I don’t particularly like everything about the US. I don’t like American supermarkets, I don’t like the way some Americans treat their bodies, I don’t like some of the country’s laws, and so on. So how is it possible to miss something American so much that it almost hurts? I have an aching feeling in my stomach that signifies my desire to go back to New York as soon as possible.
New York really is my city. So many people say they would never be able to live in a city as crowded like New York, but to me there is nothing that seems more perfect. I am not talking about spending my entire life there, but about a year, doing an internship, or temporary job while really, really getting to know the city. That’s my dream. Someone I love would just have to go with me, but that’s a different story.
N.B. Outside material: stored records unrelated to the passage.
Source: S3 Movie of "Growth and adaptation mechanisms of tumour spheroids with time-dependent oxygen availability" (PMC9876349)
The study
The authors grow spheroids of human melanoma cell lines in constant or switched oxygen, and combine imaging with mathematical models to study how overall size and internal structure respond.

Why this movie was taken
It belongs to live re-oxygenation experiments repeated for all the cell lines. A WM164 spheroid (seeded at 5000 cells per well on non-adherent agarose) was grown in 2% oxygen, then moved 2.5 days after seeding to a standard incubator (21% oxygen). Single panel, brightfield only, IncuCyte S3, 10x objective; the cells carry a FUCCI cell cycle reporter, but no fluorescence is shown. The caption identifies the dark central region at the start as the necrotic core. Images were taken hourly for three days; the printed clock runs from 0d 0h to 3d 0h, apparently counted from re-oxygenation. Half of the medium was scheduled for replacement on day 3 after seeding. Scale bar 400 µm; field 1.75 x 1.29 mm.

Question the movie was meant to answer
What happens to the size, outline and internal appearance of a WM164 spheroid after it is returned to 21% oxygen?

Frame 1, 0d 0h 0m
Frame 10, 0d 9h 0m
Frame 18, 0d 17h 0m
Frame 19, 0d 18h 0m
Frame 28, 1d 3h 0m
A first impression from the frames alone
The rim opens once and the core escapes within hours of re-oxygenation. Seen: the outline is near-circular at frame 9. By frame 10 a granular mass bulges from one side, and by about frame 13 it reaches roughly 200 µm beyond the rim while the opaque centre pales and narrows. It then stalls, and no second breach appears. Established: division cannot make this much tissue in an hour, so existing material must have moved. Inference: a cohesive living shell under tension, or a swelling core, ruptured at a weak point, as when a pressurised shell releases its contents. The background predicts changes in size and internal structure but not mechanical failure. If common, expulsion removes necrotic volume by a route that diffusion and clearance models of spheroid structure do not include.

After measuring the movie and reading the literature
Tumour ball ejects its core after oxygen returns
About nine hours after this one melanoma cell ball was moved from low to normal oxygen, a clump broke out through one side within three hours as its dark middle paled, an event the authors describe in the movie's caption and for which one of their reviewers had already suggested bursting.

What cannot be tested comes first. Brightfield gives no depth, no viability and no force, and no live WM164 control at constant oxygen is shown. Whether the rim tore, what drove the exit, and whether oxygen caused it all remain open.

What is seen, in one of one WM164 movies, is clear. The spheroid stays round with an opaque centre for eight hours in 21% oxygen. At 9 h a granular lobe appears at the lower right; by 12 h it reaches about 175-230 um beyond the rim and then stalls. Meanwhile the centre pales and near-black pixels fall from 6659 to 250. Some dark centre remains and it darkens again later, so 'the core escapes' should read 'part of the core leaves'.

I want to roam the streets aimlessly, without the restlessness of knowing you’ll be there for only a couple more days. I want to get completely lost, hide away in the most far away corners of the most sketchy alleys, meet her most interesting inhabitants, listen to and absorb all their turbulent stories. I want to find treasures in small vintage boutiques, or old books that used to belong to the New Yorkers of decades past. I want to feel like I am part of it all, as if I’ve always lived in the most amazing city in the world.
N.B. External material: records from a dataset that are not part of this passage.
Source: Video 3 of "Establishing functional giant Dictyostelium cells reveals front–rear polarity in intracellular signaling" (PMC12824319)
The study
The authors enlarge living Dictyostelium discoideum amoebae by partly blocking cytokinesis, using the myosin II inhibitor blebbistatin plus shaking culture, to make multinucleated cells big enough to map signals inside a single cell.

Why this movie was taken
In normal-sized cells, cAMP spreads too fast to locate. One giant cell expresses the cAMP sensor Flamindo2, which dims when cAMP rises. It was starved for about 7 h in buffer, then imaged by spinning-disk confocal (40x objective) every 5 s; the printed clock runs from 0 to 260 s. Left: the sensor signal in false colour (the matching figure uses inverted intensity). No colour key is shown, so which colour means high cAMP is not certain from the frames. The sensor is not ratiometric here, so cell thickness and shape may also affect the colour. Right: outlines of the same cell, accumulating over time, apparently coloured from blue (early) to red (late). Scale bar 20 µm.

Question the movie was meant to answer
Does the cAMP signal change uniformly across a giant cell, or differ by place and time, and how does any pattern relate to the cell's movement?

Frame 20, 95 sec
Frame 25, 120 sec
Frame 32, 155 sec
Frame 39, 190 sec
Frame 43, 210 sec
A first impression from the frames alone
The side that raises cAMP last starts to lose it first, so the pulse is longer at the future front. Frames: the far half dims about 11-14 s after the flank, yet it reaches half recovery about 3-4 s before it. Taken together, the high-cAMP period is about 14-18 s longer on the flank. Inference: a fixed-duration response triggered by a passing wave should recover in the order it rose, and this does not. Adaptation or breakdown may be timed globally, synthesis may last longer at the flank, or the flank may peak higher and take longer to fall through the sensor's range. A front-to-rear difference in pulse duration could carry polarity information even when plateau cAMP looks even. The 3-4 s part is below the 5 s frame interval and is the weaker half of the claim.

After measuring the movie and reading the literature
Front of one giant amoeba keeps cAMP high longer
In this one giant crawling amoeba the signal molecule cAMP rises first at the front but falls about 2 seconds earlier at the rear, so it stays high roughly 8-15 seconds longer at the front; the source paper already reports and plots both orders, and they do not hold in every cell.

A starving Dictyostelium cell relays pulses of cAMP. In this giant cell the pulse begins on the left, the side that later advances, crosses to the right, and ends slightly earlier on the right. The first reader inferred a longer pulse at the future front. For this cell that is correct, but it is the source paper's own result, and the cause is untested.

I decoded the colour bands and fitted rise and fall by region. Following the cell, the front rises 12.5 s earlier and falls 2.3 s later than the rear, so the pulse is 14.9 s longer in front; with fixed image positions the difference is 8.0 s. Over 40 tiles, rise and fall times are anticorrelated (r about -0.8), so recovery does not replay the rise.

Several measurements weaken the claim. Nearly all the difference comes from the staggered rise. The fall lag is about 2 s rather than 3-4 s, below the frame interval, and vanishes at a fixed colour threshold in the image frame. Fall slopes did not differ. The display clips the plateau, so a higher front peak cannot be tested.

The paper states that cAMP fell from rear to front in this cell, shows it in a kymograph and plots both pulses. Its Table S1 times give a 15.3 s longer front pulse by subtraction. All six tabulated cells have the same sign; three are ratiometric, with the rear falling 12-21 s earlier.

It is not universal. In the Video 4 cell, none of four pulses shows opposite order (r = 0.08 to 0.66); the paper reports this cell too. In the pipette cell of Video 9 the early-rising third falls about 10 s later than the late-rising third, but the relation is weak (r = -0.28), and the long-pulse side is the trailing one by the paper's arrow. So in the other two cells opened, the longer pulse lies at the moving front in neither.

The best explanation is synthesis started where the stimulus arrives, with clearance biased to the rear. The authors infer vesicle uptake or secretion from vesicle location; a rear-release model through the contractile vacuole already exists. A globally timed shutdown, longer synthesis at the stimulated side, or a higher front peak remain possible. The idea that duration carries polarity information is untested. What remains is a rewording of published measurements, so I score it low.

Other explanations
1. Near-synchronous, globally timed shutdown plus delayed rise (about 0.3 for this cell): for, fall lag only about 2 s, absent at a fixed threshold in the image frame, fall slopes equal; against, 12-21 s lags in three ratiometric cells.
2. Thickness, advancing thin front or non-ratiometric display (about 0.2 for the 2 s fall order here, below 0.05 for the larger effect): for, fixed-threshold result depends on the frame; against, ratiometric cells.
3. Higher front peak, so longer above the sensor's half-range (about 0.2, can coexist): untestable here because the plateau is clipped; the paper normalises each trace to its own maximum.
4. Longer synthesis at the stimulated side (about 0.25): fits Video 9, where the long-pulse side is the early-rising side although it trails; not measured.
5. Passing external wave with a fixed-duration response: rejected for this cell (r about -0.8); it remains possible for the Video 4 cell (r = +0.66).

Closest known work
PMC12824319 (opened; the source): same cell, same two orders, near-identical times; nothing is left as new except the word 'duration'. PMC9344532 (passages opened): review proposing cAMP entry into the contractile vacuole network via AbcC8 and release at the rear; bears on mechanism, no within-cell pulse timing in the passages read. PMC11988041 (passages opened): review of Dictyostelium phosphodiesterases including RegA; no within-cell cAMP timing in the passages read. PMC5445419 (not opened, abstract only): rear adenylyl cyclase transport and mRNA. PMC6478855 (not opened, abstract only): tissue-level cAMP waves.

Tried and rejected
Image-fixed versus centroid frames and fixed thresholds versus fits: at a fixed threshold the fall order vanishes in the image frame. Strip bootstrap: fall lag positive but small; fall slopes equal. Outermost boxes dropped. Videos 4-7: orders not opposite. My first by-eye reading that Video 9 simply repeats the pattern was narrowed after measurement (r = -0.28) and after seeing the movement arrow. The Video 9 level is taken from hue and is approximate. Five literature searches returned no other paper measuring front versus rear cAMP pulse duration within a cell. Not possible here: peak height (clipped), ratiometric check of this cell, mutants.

An anthem to New York is bound to end up filled with cliche’s, because so many people have fallen in love with The – one and only – City and have tried to describe how it feels to be there, to not be there but to want to be there. The phrases have start to feel exaggerated- no city could be that magical, surely? All, I can say is: they are right, everyone is telling the truth and you will never know unless you go. Just, you know, when you do.. Take me with you.
All I can do now is look at my pictures, swallow in my NY-dreams and binge watch TV series and movies that feature New York prominently until I have enough money to go back.